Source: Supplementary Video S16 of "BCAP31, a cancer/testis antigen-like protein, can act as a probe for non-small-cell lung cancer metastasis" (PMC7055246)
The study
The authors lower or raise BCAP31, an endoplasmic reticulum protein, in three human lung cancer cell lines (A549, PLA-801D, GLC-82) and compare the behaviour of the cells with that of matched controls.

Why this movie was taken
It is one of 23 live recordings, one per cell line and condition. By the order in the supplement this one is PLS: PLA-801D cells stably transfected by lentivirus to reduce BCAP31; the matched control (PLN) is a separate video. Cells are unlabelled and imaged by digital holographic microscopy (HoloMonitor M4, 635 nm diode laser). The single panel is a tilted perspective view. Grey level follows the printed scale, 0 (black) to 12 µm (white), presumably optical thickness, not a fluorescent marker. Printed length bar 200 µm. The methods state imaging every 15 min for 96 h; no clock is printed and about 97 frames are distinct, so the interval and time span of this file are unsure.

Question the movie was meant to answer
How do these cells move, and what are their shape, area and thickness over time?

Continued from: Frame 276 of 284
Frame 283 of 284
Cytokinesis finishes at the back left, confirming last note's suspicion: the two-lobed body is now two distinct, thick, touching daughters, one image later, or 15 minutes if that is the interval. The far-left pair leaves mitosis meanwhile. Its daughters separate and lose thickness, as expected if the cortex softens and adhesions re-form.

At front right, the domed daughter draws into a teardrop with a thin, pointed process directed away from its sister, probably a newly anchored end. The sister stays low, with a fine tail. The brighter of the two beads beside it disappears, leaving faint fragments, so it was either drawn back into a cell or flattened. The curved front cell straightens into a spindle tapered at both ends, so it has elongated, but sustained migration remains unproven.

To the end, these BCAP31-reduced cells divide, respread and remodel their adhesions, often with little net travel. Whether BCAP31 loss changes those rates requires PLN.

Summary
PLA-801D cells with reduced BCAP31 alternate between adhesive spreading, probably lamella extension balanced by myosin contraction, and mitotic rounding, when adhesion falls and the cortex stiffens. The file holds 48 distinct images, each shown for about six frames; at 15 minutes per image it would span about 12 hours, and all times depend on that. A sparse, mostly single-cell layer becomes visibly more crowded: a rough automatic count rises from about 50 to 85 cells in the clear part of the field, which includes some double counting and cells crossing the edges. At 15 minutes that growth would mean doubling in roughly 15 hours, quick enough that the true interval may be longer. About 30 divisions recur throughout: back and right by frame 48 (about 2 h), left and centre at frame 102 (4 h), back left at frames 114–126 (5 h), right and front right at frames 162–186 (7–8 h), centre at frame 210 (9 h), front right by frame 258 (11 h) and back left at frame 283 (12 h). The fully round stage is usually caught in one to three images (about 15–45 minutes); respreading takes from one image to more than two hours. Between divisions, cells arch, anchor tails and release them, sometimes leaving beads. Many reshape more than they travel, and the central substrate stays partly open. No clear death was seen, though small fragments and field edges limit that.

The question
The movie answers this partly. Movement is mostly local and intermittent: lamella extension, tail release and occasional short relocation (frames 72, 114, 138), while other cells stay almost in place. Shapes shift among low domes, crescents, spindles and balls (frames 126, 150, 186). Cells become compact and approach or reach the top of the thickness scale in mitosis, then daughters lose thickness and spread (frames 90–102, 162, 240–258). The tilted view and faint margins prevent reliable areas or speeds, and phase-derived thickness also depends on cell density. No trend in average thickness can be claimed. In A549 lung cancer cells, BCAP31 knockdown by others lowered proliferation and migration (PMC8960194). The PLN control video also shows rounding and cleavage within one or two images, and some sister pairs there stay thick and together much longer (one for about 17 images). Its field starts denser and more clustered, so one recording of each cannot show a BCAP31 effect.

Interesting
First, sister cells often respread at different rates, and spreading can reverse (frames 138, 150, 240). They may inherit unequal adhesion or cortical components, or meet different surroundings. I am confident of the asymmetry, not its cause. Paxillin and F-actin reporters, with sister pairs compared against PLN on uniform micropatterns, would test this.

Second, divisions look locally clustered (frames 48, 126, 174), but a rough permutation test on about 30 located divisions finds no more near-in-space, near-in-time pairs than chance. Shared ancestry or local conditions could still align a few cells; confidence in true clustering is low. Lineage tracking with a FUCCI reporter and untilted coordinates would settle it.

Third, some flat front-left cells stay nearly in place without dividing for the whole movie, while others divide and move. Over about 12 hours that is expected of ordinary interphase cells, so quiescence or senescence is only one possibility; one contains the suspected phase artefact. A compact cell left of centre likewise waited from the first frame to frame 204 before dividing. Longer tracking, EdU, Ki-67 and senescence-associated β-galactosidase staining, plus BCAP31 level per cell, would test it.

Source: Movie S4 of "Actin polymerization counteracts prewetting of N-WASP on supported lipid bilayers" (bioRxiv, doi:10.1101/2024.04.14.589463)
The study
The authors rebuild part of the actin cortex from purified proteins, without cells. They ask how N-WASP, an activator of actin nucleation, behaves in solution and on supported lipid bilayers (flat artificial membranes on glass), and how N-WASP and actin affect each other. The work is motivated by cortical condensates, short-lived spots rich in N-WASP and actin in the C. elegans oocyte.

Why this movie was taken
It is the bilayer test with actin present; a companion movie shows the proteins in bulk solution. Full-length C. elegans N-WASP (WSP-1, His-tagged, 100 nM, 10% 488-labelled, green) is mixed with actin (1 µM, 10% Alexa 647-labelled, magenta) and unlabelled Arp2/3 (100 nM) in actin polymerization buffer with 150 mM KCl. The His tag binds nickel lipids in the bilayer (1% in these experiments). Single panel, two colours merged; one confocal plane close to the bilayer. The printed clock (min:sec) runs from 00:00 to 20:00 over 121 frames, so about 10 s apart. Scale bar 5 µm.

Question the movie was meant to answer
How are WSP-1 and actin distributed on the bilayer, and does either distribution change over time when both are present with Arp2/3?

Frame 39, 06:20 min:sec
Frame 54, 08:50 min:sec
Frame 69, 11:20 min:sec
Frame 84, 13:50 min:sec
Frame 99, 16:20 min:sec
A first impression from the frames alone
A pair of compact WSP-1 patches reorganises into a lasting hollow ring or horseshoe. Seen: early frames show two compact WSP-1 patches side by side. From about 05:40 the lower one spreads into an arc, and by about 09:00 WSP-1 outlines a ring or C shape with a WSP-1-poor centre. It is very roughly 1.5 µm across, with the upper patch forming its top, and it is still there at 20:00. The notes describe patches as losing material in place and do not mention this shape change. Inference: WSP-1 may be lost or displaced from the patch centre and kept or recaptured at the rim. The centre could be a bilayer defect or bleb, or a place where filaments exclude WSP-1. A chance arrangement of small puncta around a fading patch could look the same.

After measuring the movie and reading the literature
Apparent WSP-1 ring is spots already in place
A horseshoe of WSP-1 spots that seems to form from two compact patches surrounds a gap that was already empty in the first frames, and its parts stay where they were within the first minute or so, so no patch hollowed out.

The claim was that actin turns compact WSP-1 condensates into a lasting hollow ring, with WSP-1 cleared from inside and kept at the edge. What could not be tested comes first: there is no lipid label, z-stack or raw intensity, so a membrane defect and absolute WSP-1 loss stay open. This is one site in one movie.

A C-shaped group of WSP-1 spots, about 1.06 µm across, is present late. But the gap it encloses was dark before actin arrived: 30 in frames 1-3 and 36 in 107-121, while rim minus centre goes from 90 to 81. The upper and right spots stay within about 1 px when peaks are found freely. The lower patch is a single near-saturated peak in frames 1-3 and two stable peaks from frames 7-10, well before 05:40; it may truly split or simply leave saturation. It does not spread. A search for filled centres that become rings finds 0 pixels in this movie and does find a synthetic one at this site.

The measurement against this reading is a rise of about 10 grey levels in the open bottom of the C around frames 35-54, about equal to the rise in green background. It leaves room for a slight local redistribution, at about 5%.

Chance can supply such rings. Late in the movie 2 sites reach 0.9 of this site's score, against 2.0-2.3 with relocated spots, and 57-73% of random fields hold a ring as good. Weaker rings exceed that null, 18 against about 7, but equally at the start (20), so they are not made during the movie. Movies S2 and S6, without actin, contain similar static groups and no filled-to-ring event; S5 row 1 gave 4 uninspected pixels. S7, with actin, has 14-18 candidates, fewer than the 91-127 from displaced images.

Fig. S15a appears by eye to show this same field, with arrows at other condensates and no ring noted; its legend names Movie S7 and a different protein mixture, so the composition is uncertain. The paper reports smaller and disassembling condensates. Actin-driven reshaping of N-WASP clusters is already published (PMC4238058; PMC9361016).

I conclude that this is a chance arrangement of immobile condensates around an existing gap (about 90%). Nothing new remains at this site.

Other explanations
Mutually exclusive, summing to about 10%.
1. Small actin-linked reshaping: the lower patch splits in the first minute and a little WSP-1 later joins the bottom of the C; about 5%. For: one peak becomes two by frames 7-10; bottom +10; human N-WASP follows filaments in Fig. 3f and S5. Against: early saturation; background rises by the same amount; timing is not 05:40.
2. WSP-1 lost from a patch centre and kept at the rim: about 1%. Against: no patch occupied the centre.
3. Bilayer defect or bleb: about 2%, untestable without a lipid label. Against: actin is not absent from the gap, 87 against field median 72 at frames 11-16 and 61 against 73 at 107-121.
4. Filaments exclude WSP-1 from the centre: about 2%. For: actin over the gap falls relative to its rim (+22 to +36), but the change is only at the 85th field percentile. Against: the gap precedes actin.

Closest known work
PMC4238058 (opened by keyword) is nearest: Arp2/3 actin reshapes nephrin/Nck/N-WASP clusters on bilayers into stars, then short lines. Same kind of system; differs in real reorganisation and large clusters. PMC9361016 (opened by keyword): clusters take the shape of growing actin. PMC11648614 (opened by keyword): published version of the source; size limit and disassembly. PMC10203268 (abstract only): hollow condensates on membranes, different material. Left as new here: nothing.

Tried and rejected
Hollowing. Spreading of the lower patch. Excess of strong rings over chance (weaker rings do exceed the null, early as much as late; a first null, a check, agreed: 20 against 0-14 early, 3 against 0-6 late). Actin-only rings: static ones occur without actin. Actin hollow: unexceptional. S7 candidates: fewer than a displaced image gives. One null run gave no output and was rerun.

##############################

* **DIRECTIONS FOR THIS TASK**
Only the number is wanted: how many lines in the data include the string "matched"?

* **SOLUTION TO THIS PROBLEM**
2